*** Records supplied ***

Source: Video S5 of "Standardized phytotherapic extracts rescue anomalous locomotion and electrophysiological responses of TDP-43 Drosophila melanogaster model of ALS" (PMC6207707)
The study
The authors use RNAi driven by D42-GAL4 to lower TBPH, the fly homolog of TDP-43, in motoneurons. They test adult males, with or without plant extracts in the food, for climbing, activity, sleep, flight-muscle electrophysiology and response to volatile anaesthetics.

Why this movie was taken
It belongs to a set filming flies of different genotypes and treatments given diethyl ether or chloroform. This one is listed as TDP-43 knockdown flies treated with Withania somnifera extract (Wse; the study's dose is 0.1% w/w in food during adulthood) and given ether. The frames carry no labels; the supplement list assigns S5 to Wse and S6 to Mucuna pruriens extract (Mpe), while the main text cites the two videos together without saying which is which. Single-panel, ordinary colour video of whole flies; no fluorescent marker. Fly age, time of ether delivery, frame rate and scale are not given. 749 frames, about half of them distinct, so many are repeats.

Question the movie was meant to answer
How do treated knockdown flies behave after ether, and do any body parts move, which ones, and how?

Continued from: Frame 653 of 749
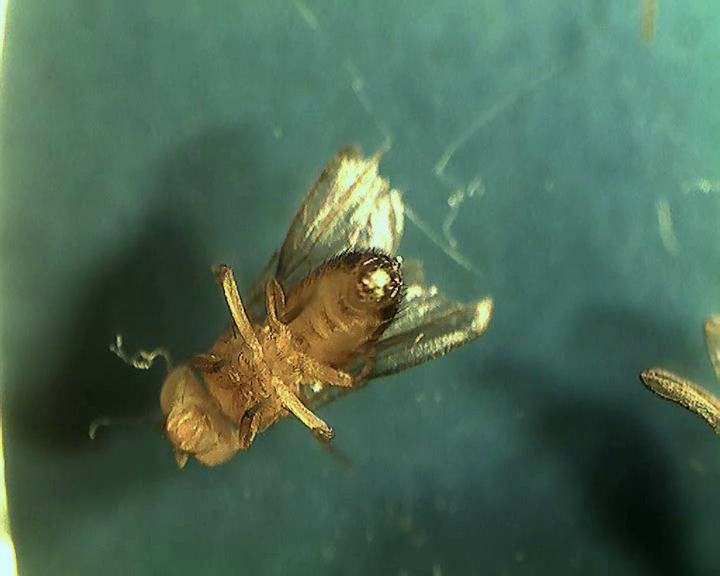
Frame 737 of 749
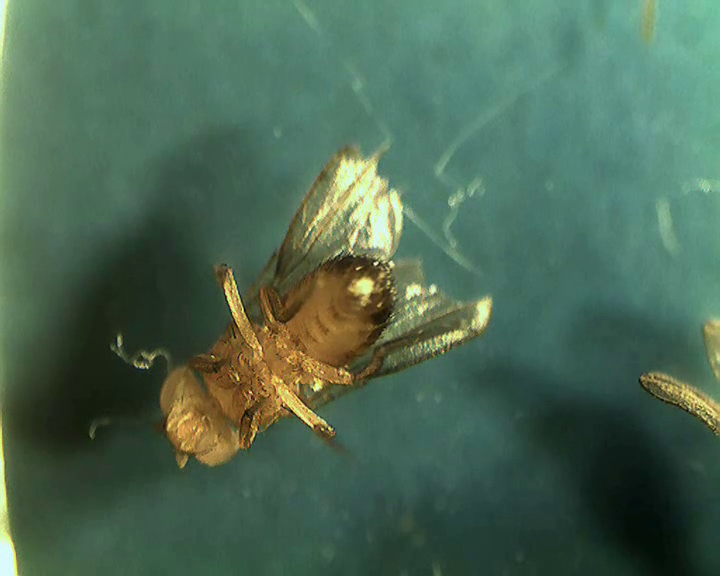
The near hind leg twitches several times, and the abdomen gives up its long extended posture in one quick step. At first the abdomen rests long with its bristles crisp and the hind leg's distal part clear along the wing. That distal part smears briefly while the abdomen is still long. The abdomen then shortens within a few frames, its bands and bristles softening, and holds its new length to the end. That length is about its usual resting one, so this could be a contraction, or tone that had held the abdomen extended being let go. It is not a sustained spasm.

The hind leg's distal part vanishes and reappears along the wing more than once afterwards, while the abdomen stays the same length. Leg twitches before and after the abdominal change, without matching changes in the body wall, favour brief volleys in thoracic leg motoneurons that are only loosely tied to the abdomen. The other hind leg leans gradually outward, perhaps displaced by the flank or slowly relaxing.

Head and thorax stay fixed, and the probable neighbour barely shifts until a small late movement. Thus local motor output persists near the movie's end without righting. Whether TBPH loss or Withania contributes still needs matched controls.

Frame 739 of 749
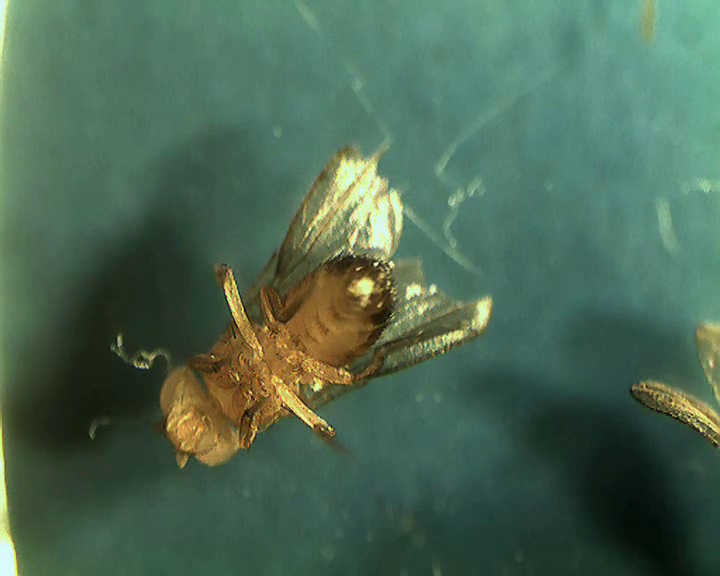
The probable neighbour moves now, while this fly's abdomen and legs hold still. Within two frames the neighbour's bristly leg and the paler part beside it advance together toward this fly, both keeping crisp outlines. Parts that shift by similar amounts in the same direction suggest that a larger limb segment or the body carries them, rather than one distal joint flexing. A brief motor volley in that animal is probable, since it repeats the quick joint advances seen earlier, but its body is out of view and a passive slip or roll remains possible.

This fly's abdomen keeps its usual resting length, and its hind leg still lies along the wing, so no new burst has begun. Its stillness argues against a shared jolt and against tight coupling between the two animals' movements.

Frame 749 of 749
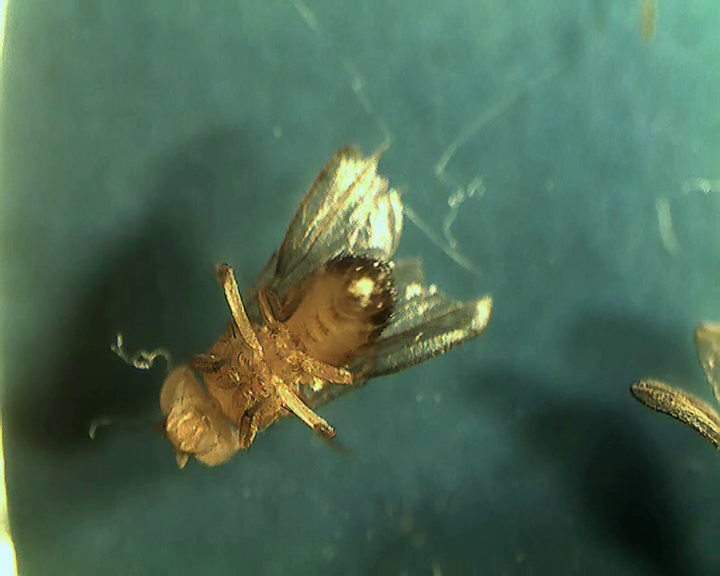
The hind-leg motor circuit twitches once more as the movie ends, this time with little help from the abdomen. The leg's distal part lies sharp along the wing for the first half of the interval, then vanishes abruptly and is back only as a faint smear in the last frame, so it is probably still moving. Its thicker proximal segment stays sharp and in place, which points to movement at a more distal joint, unlike the earlier wide sweeps.

The abdomen keeps its resting length, with only the flank beside the leg softening. A push from the abdomen is therefore unlikely, and a brief volley in thoracic leg motoneurons is more probable. No abdominal burst accompanies it.

The other hind leg, the middle legs, head, thorax and wings stay put or nearly so, and the probable neighbour holds its advanced position. Local leg output thus persists to the end without righting; its cause still needs matched controls.

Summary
Motoneurons in the thoracic ganglia drive the legs, and those in the abdominal nerve cord drive the segmental body wall. Ether should depress both, along with the central circuits for posture and righting. This fly stayed on its back without righting from frame 1 to 749, yet local motor output persisted. No frame rate is given, so times are frame numbers. After a small twitch near 40, the abdomen contracted strongly by 89, released partly by 101 and shortened again by 113. Smaller bursts followed near 175, 205, 229 and 299, and stronger ones near 351, 417, 537 and 587. Both middle legs jerked with the abdomen near 105–113, 175 and 229, and one tucked its distal part away alone (141–145, 243–251). From about 405 the hind legs dominated: both swept with their proximal segments near 413–420, 441–447 and 529–535, and the near one again near 579–589. The abdomen then stayed unusually long from about 620 until a quick return to its usual length near 680. The near hind leg kept twitching distally to 749. Probably, intermittent volleys reached separate motor pools with variable coupling.

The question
The movie shows clearly that body parts move, and which. The abdomen shortens abruptly and re-extends. The near hind leg flexes and re-extends distally throughout, sometimes before the abdomen moves (71–81, 499–501), and sweeps at a joint nearer the body in the strongest bursts. The other hind leg sweeps with it or alone, and the middle legs jerk mainly before about 375. Head and thorax were at most nudged near 579–615, and no proboscis extension was seen. The supplement lists this movie as treatment preventing the ether effect seen in untreated knockdown flies (S1, described there as spastic paralysis with shaker-like movements). The S1 fly holds its legs stiffly raised with two large leg jerks; this fly's legs stay folded or held out to the sides, so that posture is absent. It is not still, however: it moves abruptly and often, whereas the two GAL4 control flies (S3) mostly reposition their legs more slowly and the Mucuna-treated fly (S6) moves little. With one or two flies per movie, different magnifications and unknown ether timing, these comparisons cannot establish rescue or attribute the movements to knockdown or Withania.

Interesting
1. Motor output seems to shift along the body: middle-leg jerks dominate early, and bilateral hind-leg sweeps appear only after about 405. Changing ether depth might alter which thoracic segments fire. Confidence in the shift is moderate, in the cause low. Longer filming with timed ether delivery and recordings from middle- and hind-leg muscles would test this.

2. Abdominal and leg bursts sometimes coincide (175, 229, 417, 537, 587) and sometimes separate (153–157, 243–251, 517, 749). Ether may leave segmental circuits active while weakening their coordination; in larvae, loss of TBPH itself disturbs motor burst rhythm and coordination (PMC5692131), so knockdown is an alternative. Confidence is moderate for variable coupling and low for either cause. Paired leg and abdominal muscle recordings in knockdown and control flies, including after cutting connectives between neuromeres, would separate them.

3. Strong abdominal contractions develop within a few frames, but recovery often takes tens (351–375, 417–475, 537–559), and late in the movie the tip turns outward abruptly (571–579, 601–617). Slow recovery may be elastic and hemolymph-driven, whereas the outward turns look active. In other adult flies, ventral abdominal motoneurons and muscles are needed for abdomen folding (PMC5702315), so their activity or release could move the tip. Confidence is low; silencing those motoneurons just after a burst would test it.

*** End of Records supplied ***

● **Task**: Could you copy out every line in the listing where the word "extracts" appears?

● **Solution below**:
Source: Video S5 of "Standardized phytotherapic extracts rescue anomalous locomotion and electrophysiological responses of TDP-43 Drosophila melanogaster model of ALS" (PMC6207707)
The authors use RNAi driven by D42-GAL4 to lower TBPH, the fly homolog of TDP-43, in motoneurons. They test adult males, with or without plant extracts in the food, for climbing, activity, sleep, flight-muscle electrophysiology and response to volatile anaesthetics.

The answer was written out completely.